| DESCRIPTION OF THE TASK |
For the data below, retype word for word the lines from the one containing "Frame 20, 1.58 h" through the one containing "Frame 28, 2.25 h"; drop the pictures.

| INFORMATION SUPPLIED |
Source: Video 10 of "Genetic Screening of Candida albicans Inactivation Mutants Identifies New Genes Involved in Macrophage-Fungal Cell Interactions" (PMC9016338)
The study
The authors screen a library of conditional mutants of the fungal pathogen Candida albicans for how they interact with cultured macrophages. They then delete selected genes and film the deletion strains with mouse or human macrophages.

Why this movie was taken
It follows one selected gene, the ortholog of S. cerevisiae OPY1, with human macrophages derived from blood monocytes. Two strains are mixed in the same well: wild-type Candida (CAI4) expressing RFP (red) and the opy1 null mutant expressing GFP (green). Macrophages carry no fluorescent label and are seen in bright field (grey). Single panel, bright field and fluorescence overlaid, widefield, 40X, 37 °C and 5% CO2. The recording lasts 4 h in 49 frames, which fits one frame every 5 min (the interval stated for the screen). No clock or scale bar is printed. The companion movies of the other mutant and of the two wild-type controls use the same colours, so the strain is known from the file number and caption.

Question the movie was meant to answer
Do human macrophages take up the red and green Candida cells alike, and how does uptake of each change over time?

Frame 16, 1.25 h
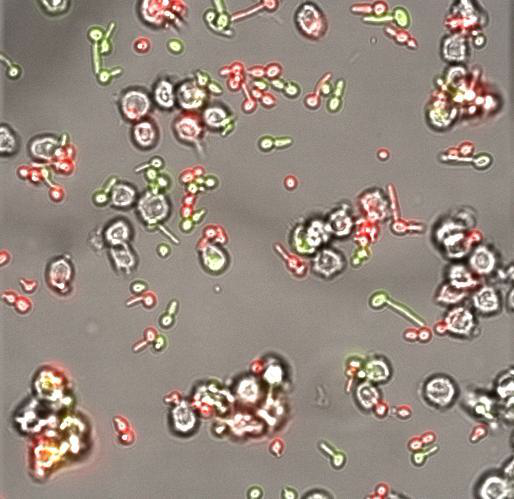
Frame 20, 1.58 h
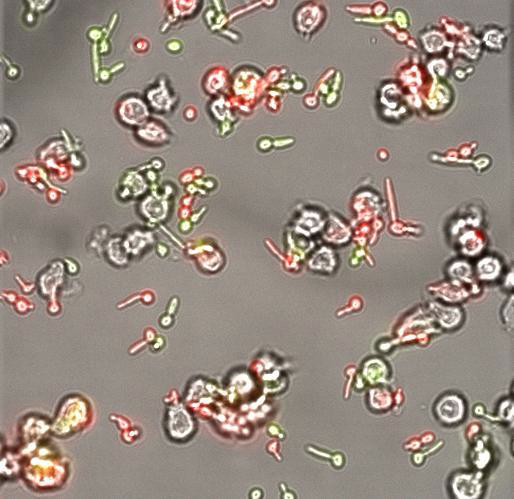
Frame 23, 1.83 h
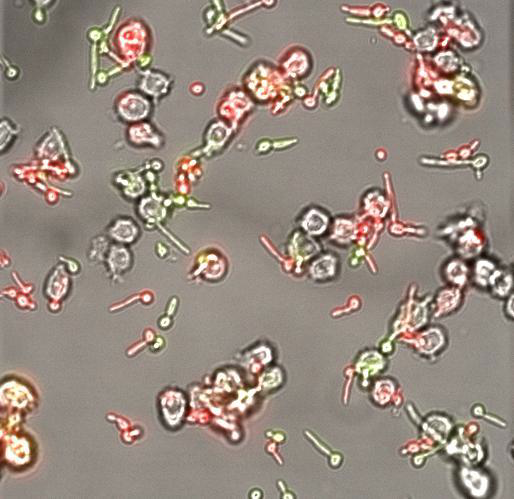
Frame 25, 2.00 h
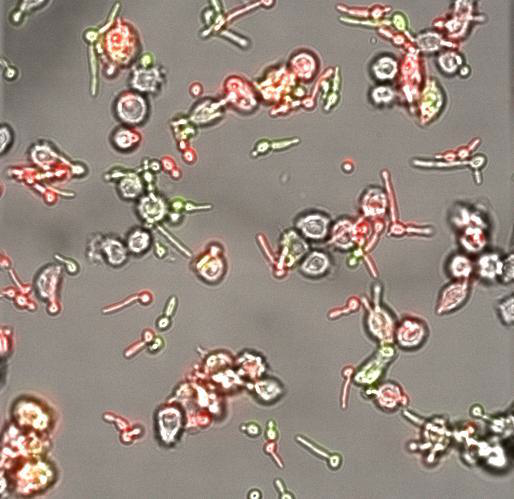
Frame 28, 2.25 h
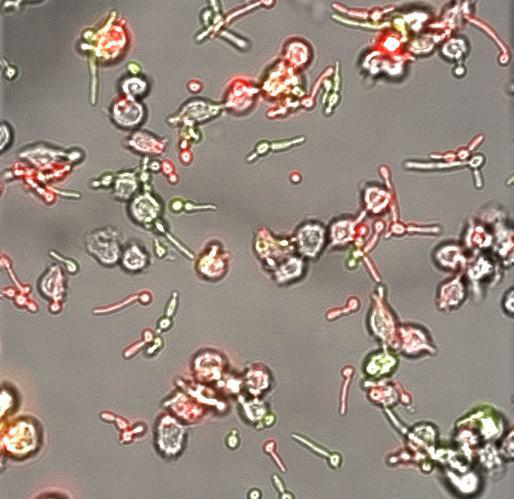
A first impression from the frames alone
A wild-type hyphal tip swells into a yeast-like body after a macrophage grips its shaft, while the sister filament stays thin. Seen: at 1.08-2.00 h the upright filament has a narrow tip, and a macrophage lies against it from about 1.25 h. From 2.17 h the tip widens into an ellipsoid that enlarges through 3.25 h. By 3.50-4.00 h it has a terminal knob and a bright RFP bead at its base. The other filament of the same mother cell lengthens as a thin tube until it reaches macrophages at about 2.5 h. Established: hyphal width depends on tightly focused tip secretion, and macrophage contact can damage or slow hyphae. Inference: local contact may disturb polarity or trigger yeast-like budding in one arm only. The sister arm is a partial internal control for genotype, reporter and medium.

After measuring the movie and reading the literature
Candida tip swelling happens without macrophage contact too
A Candida filament held by a macrophage really did stop lengthening, swell at its tip and bud again, but an unheld cell in the same field did nearly the same, so this one case does not show that the grip was the cause.

What is untested comes first: one gripped filament was followed, no rate of swelling with and without contact was obtained, and there is no polarity marker. Cause and mechanism therefore remain open.

The event itself is real. One wild-type cell carries two filaments at a right angle. The upright one lengthens from 31 to 59 px by frame 24, slows, and stops near 69 px by frame 33. Meanwhile its tip widens from a core of 3.0 px to 7.4 px, then grows a terminal knob and a bead at the bulb's base. The bulb swells smoothly from the tip, so a second yeast or a focus shift is unlikely. A macrophage touches the shaft from frames 15-16 and cups it from about frame 26.

The causal reading meets evidence of the kind its author said would refute it, though not the rate that was asked for. Of five selected red filaments with free, ungripped tips, four widen 1.8 to 2.4-fold, and the one that keeps extending does not. One of the four, cell I, makes a bulb almost as large, then a terminal knob and a bud from the mother near frame 42. In Video 12 an untouched wild-type cell widens more modestly, 4.0 to 5.5 px, and then buds at both ends at frames 31-33, with a macrophage arriving only at frame 49. One filament emerging from a macrophage stays parallel-sided.

Some facts favour the grip. Cell I entered the field at frame 18 with an unknown past. The clearest bulbs without grip are on short first segments, whereas the gripped arm was long, and no ungripped long filament swelled as sharply. The slowdown also coincides with cupping. I leave about 18% for the grip.

The sister filament is a poor control: it was stalled until frame 21 and sped up just before its partner stopped.

The simplest account (inference) is a pseudohypha-like pattern: a slowed segment widens and new narrow growth starts from it. The authors call the normal end form without macrophages 'pseudo-hyphae/filamentous' and saw no effect of murine phagocytes; the event is not described. The nearest paper, PMC11482207, reports stop-and-swell inside macrophages and never outside. External swelling is what remains, in a different strain and medium. PMC8053999 reports folding that slows hyphae.

File note: the deposited Video 11 (kre1) is pixel-identical to this Video 10 (opy1), although Figure 6C shows another field. The red wild-type identity is the same in both captions.

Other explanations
1. Shaft grip disturbs or slows the tip (first reader): about 18%. For: U slows as the macrophage cups it; folding is published to slow hyphae; U is the sharpest bulb among long filaments. Against: n=1; about 8 frames of growth after first touch; swelling in 4 of 5 selected ungripped tips; one contacted filament stays parallel. Not excluded. 2. The two arms compete for growth supply: about 8%. For: S restarts at frames 21-24, just before U stops. Against: one cell; I and M widen with no growing sister arm at that time. 3. Focus, projection or stuck yeast: about 4%. Against: smooth growth of core and rim over more than 10 frames. 4. Phagosomal swelling as in PMC11482207: does not fit, because the bulb lies outside the visible macrophage outline (no z-stack or membrane dye to prove it).

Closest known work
PMC11482207 (opened in passages), nearest: many C. albicans apices inside macrophages stop elongating, swell, and then resemble pseudohyphae. Same: stop, swell, continue as constricted ellipsoids. Different: internalized filaments, with the statement that swelling was never observed in filaments external to macrophages. What is left: swelling of external tips, gripped (1) and ungripped, in another strain, medium and macrophage type; its threshold (maximum/septal diameter at least 2.0) was not measured here, so it is no formal contradiction. PMC8053999 (opened in passages): macrophages fold hyphae and slow their growth; no tip bulb in the passages read. Abstracts only: PMC3873432 (pseudohyphae ellipsoidal with constrictions, often wider than hyphae), PMC5897098 (actin cuff on partly engulfed hyphae), PMC4371639 (tip contact skews polarity machinery).

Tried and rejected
Video 11 as a replicate: rejected, duplicate. Sister arm as a clean control: rejected, stalled to frame 21 and later covered. Stuck yeast or focus change: rejected on smooth growth of core and rim. Rim width alone was noisy near the macrophage, so core width was added. A full-field rate by contact was not attempted: annotated sheets were made, but clusters hide most gripped tips; picks are by hand and filaments selected.

| FINAL ANSWER |
Frame 20, 1.58 h
Frame 23, 1.83 h
Frame 25, 2.00 h
Frame 28, 2.25 h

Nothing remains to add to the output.